Я не один из тех высокоинтеллектуальных людей, которые пишут на меня плохие рецензии. Я отношусь к другой категории — я очень просто устроенный человек. Если в тебе что-то живо, то ты должен узнать этих людей, ты должен узнать в них своих родных. Говоря о Новикове, я думал о своем деде-танкисте. Говоря о матери в гетто, я думал о своей бабушке по папиной линии, которая была в таком же гетто. Девочка, встречающая Березкина, — это моя мама, которая была в эвакуации в Сибири. Для меня это личные истории. Я не могу рассказывать о ком-то — снимая фильм, ты рассказываешь о себе. А если ты не узнал людей — ну, значит, это твоя проблема. Если хотите, для меня этот фильм и отношение к нему — это лакмусовая бумажка того, с кем я общаюсь, честное слово.

Неужели вас так задевает критика? Ведь если у вас есть ваша аудитория и плюс аудитория, на которую вы не рассчитывали, отдельные критические тексты не должны расстраивать.

Уверяю, что у всех нас — что у меня, что у излучающего уверенность в себе Никиты Михалкова — все наши уверенности держатся на очень хлипких вещах. Больно, когда тебя обвиняют в том, чего ты не делал. Когда то хорошее, что ты вложил в дело, извращается без желания понять. Все хотели какого-то манифеста, а я к этому не готов. Они хотят, чтобы я занял чью-то позицию, а позиция для них — это окоп, из которого я стреляю по чужим. Им сложновато представить, что для меня все свои, и отрицательные персонажи — они все равно свои. Это так же сложно, как сегодня в нашей жизни: свои — чужие, Болотная — неболотная...

Кстати, а вы же не ходите на митинги? И писем не подписываете.

Письмо в защиту Pussy Riot я не подписал, хотя мне предлагали. Я написал им ответ, почему я не подпишу. Письмо начиналось так: «Мы, деятели культуры, по-разному относимся к тому и сему...» Я сказал о том, что мы, деятели культуры, не можем относиться по-разному — это значит, что у нас в голове каша и мы не можем ничего требовать. Я не могу относиться к этому по-разному, я отношусь к этому сугубо отрицательно. Я готов подписать письмо с тем, чтобы их выпустили, чтобы просто не позориться.

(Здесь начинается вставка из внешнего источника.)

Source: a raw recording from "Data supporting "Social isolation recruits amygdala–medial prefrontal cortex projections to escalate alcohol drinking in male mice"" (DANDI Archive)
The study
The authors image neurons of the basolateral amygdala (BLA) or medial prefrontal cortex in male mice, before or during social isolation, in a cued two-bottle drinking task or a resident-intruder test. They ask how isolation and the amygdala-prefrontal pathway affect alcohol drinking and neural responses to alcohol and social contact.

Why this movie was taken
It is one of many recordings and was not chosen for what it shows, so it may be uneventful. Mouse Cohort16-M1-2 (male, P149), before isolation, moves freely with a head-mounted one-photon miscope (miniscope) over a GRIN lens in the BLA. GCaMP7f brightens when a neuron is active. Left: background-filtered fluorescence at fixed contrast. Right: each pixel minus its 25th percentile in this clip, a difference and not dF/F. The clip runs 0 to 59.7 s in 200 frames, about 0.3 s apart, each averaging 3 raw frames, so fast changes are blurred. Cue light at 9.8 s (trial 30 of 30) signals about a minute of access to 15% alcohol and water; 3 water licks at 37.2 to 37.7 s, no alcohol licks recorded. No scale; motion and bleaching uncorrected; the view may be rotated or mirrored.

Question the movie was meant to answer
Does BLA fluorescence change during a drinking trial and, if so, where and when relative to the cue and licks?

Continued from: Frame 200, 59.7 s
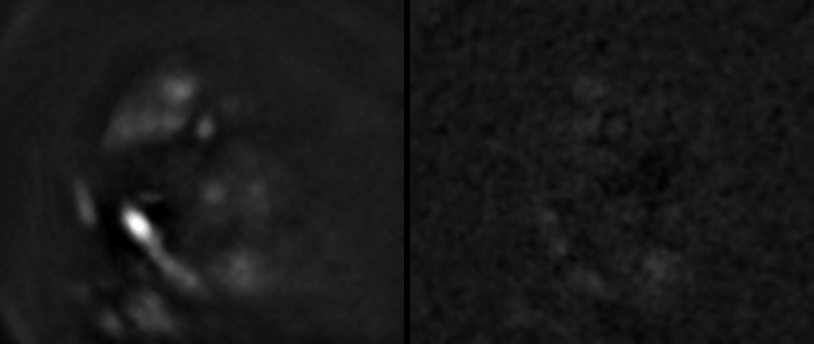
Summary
BLA principal neurons, restrained by local interneurons, signal the value of cues and tastes. Their spikes admit calcium, which brightens GCaMP7f; the signal falls when calcium export outpaces entry. In this trial, activity was sparse. Before the cue, two cells, one beside the small round source and one on the flank of the intense elongated source, rose together at 3.9 s and again at 6.9 s. An edge source, peaking near 7.8 s, and a mid-field patch joined that second rise. Three of these sites were already fading when the light came on at 9.8 s; the mid-field patch stayed raised and declined after 12 s.

One neuron, or a tight pair, then dominated. It was at its floor through 10.8 s, rose strongly by 11.4 s, peaked at 12.0 s, when the flank cell also rose, and was quiet by about 21.9 s. It fired again from about 30.3 s, peaking at 30.9 s, and from 48.6 s in two steps to a peak at 49.5 s. Each burst lit the same branching dendrites, which darkened within about 1 to 1.5 s of the peak, while the soma decayed with a time constant of about 3 s. By 59.7 s the cells were near rest. The intense source and its tail varied mostly as moving tissue would.

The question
The movie answers partly. BLA fluorescence clearly changes during the trial: before the cue at four sites, afterwards chiefly in one soma (peaks at 12.0, 30.9 and 49.5 s). Weaker changes appear in the flank cell at 12.0 s, the mid-field spot from 31.8 to 35.7 s, and the patch beyond the intense source's tail from 47.7 s. No abrupt population response follows the cue. The first burst begins 1.0 to 1.6 s after the light, but similar bursts about 20 and 39 s after it make a specific cue response doubtful. The second burst was almost gone by 36.9 s, and no site rose during or just after the licks, so no strong water response is visible; a weak or brief one could be missed. With no alcohol licks, alcohol responses cannot be judged, and one trial cannot establish cue coding.

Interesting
Four separated sites rose within about half a second of each other near 7 s, almost 3 s before the light. A shared drive, such as arousal, movement or expectation, is likely, but which one is unknown. I am confident of the timing and not of the cause. Video aligned to many trials would show whether it tracks behaviour or anticipates the cue.

The neuron's three bursts began about 18 to 19 s apart. In BLA slices, noradrenergic or Gq activation of parvalbumin interneurons makes them burst every few tens of seconds and can impose phasic firing on principal neurons (PMC8917207); repeated behaviour or chance would also do. My confidence in a rhythm is low. Longer recordings with video and pupil tracking, compared against shuffled burst times, would test it.

Each burst lit the same tree around the soma in the same place, and a similar pattern never appeared while the soma was silent, even during larger tissue shifts. I am fairly confident these are this neuron's dendrites. They darkened far faster than the soma, and the soma's decay rate barely changed although burst size varied about twofold. Slow somatic clearance, perhaps from a heavy sensor and calcium load, therefore explains the long tails better than tapering firing; another mouse in this dataset also shows decays of several seconds. Simultaneous electrophysiology, or evoked spike trains of known length in slices, would settle it.

Призывать милость к падшим?

Да, но тогда мы должны обозначить, что это падшие, и к ним призывать милость. А если мы говорим, что это герои, то мне стыдно, потому что наша страна знала героев, знала диссидентов, знала Сахарова, много чего знала. Ставить это в один ряд я не хочу. Другая история, что наше государство настолько глупо, что сделало все, чтобы они встали в один ряд, чтобы сделать это символом свободы. Теперь обвинять Мадонну с Полом Маккартни глупо, себя вините, что будет площадь Pussy Riot и станция метро Pussy Riot.

Но тогда я не подписал: этого нельзя допускать ни в церкви, ни в мечети, ни за Путина, ни против Путина. С точки зрения художественной это было бездарно, говорить о свободе творчества нелепо. Для меня это выходит за грань политического спора. Нельзя прийти, допустим, в БДТ, где работает подписавший письмо Басилашвили, и против Путина написать в кулису. Даже если против Путина.

Что же до первой Болотной, то я тогда снимал в Ярославле и не мог прийти. Но меня очень порадовало, что почти вся группа взяла открепительные талоны, я понял, что что-то накопилось. И если бы я был в Москве, я бы, конечно, пошел.

Судя по тому, что для вас важно — снимать хорошее кино, бороться за нравственность на телевидении, учиться серьезному разговору, развивать профессиональный стыд и так далее — вы постепеновец. Вы считаете, что так можно сделать больше, чем, например, сняв манифест?

Я так считаю, потому что я прошел момент, когда это было разом, эйфорично и замечательно — в 1991 году. Это было ощущение эйфории, и казалось, что завтра будет по-другому. Чем это кончилось, сам знаешь. С тех пор у меня тяги к быстрым переменам нет. То, что перемены необходимы, для меня так же очевидно, как для многих, но способ осуществления — я не уверен, что он вот такой вот (щелкает пальцами).

Я следую себе — знаю, например, что с такой формулировкой письмо подпишу, а с такой — нет. Но я не могу быть приверженцем демократии вообще. Может быть, дело в том, что я недостаточно демократ.